Entries shown ::
#####

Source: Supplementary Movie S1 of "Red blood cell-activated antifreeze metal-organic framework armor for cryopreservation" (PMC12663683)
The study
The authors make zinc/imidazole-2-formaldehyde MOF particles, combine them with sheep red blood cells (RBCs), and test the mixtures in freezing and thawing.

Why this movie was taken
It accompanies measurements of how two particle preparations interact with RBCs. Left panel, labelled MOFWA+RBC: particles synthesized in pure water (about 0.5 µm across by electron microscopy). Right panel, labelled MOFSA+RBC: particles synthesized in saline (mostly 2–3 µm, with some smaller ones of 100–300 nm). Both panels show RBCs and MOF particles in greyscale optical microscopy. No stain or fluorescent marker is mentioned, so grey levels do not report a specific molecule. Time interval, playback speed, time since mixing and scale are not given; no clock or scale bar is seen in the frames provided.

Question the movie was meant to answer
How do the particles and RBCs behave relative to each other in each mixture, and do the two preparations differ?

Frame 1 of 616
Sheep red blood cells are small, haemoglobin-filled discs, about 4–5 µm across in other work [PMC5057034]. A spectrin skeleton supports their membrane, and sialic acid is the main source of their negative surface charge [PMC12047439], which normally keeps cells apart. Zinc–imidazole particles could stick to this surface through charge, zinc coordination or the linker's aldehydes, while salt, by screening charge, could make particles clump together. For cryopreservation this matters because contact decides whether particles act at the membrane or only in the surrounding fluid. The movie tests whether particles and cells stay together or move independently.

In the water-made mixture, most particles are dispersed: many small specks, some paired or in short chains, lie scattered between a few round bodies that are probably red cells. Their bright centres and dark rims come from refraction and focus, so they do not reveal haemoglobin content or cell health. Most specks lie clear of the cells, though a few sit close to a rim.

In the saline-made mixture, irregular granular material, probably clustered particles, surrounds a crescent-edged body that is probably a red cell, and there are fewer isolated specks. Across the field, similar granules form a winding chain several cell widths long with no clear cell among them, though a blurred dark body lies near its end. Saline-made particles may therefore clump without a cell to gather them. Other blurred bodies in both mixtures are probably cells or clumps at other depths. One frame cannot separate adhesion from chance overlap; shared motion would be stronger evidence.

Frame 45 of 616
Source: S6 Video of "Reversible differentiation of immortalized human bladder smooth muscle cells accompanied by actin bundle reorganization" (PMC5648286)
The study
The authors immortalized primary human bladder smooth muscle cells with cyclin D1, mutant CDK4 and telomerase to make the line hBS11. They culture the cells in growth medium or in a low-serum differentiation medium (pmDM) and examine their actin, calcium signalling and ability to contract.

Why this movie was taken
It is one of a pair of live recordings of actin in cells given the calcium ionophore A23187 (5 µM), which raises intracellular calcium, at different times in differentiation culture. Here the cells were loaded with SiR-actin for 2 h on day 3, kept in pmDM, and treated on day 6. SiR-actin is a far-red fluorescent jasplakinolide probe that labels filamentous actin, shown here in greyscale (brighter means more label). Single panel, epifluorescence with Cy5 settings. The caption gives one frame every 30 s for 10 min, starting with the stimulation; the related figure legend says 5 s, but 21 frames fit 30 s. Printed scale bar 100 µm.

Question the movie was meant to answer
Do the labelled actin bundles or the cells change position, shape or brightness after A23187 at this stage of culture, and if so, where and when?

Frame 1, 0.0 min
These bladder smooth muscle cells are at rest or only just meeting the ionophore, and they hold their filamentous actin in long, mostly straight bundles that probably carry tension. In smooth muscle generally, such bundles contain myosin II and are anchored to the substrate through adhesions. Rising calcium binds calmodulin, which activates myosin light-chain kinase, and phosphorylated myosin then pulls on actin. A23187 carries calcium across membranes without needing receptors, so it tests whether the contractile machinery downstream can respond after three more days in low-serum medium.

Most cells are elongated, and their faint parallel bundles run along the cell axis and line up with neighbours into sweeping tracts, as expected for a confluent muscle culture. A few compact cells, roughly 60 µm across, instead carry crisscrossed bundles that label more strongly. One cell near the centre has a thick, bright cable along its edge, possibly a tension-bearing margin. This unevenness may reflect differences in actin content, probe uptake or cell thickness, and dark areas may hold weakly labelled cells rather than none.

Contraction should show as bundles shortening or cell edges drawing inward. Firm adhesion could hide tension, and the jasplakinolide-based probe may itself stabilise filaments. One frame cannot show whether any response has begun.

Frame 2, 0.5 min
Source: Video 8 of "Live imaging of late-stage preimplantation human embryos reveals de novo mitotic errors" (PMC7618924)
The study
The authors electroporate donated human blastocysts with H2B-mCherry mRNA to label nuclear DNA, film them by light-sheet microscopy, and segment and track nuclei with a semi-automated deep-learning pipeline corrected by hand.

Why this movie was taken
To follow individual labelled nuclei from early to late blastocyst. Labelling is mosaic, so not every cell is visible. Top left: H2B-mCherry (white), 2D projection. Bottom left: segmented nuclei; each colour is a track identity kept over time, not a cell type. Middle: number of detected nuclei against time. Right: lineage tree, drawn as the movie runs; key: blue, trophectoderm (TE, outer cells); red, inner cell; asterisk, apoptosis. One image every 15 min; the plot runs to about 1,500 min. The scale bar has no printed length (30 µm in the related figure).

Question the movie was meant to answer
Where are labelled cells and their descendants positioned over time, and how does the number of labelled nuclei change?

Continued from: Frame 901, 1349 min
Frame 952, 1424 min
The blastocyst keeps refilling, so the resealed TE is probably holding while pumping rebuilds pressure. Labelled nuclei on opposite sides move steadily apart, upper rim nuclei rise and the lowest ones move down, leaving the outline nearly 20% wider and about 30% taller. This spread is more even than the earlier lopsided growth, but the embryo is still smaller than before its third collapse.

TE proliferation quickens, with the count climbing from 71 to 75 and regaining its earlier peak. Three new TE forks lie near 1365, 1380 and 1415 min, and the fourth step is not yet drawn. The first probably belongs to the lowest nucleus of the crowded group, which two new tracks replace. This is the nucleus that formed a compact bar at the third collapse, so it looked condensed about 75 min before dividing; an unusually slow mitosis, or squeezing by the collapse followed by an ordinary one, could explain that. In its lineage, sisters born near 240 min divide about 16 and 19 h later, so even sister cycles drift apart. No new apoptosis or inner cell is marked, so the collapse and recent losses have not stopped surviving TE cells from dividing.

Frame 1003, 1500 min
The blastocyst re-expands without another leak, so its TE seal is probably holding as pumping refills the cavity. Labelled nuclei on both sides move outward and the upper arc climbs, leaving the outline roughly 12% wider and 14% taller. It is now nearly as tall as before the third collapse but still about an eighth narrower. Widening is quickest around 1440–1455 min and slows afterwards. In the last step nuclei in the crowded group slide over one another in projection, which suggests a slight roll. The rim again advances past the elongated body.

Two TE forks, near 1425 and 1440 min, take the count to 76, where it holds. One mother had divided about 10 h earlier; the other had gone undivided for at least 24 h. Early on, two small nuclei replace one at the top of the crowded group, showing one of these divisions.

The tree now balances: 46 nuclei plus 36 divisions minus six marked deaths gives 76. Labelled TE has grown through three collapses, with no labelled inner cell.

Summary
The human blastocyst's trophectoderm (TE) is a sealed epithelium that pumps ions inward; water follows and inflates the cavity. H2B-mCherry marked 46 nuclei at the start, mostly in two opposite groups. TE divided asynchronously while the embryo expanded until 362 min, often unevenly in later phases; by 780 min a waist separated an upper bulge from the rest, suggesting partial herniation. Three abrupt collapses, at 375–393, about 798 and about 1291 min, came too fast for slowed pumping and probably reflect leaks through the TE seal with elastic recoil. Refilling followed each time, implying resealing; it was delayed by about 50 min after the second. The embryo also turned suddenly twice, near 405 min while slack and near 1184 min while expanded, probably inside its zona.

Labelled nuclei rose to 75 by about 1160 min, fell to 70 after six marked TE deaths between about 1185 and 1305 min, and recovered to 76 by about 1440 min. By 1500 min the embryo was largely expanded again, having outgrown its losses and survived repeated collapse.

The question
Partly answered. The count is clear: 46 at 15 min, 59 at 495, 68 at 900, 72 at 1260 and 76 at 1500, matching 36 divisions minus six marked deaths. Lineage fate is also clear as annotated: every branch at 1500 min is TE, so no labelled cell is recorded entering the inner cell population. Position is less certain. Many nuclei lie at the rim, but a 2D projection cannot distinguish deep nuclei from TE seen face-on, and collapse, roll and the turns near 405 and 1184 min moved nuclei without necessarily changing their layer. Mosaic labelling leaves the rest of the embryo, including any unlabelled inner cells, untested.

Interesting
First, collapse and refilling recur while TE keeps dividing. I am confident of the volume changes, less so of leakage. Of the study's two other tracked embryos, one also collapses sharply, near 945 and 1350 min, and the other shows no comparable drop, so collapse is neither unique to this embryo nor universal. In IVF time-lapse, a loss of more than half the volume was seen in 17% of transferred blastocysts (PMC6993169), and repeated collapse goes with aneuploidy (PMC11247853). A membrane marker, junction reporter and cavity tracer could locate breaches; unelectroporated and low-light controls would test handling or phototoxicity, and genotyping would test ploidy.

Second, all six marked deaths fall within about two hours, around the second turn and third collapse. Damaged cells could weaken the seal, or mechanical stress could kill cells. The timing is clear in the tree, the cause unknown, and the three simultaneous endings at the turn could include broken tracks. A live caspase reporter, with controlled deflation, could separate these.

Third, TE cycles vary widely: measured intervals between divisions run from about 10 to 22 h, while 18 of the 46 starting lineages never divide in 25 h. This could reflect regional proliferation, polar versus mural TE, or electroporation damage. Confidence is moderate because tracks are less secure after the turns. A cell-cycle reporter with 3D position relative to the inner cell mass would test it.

#####

How to complete this task ::
Every line above that includes the word "number" must appear in the answer.

Exercise result ::
To follow individual labelled nuclei from early to late blastocyst. Labelling is mosaic, so not every cell is visible. Top left: H2B-mCherry (white), 2D projection. Bottom left: segmented nuclei; each colour is a track identity kept over time, not a cell type. Middle: number of detected nuclei against time. Right: lineage tree, drawn as the movie runs; key: blue, trophectoderm (TE, outer cells); red, inner cell; asterisk, apoptosis. One image every 15 min; the plot runs to about 1,500 min. The scale bar has no printed length (30 µm in the related figure).
Where are labelled cells and their descendants positioned over time, and how does the number of labelled nuclei change?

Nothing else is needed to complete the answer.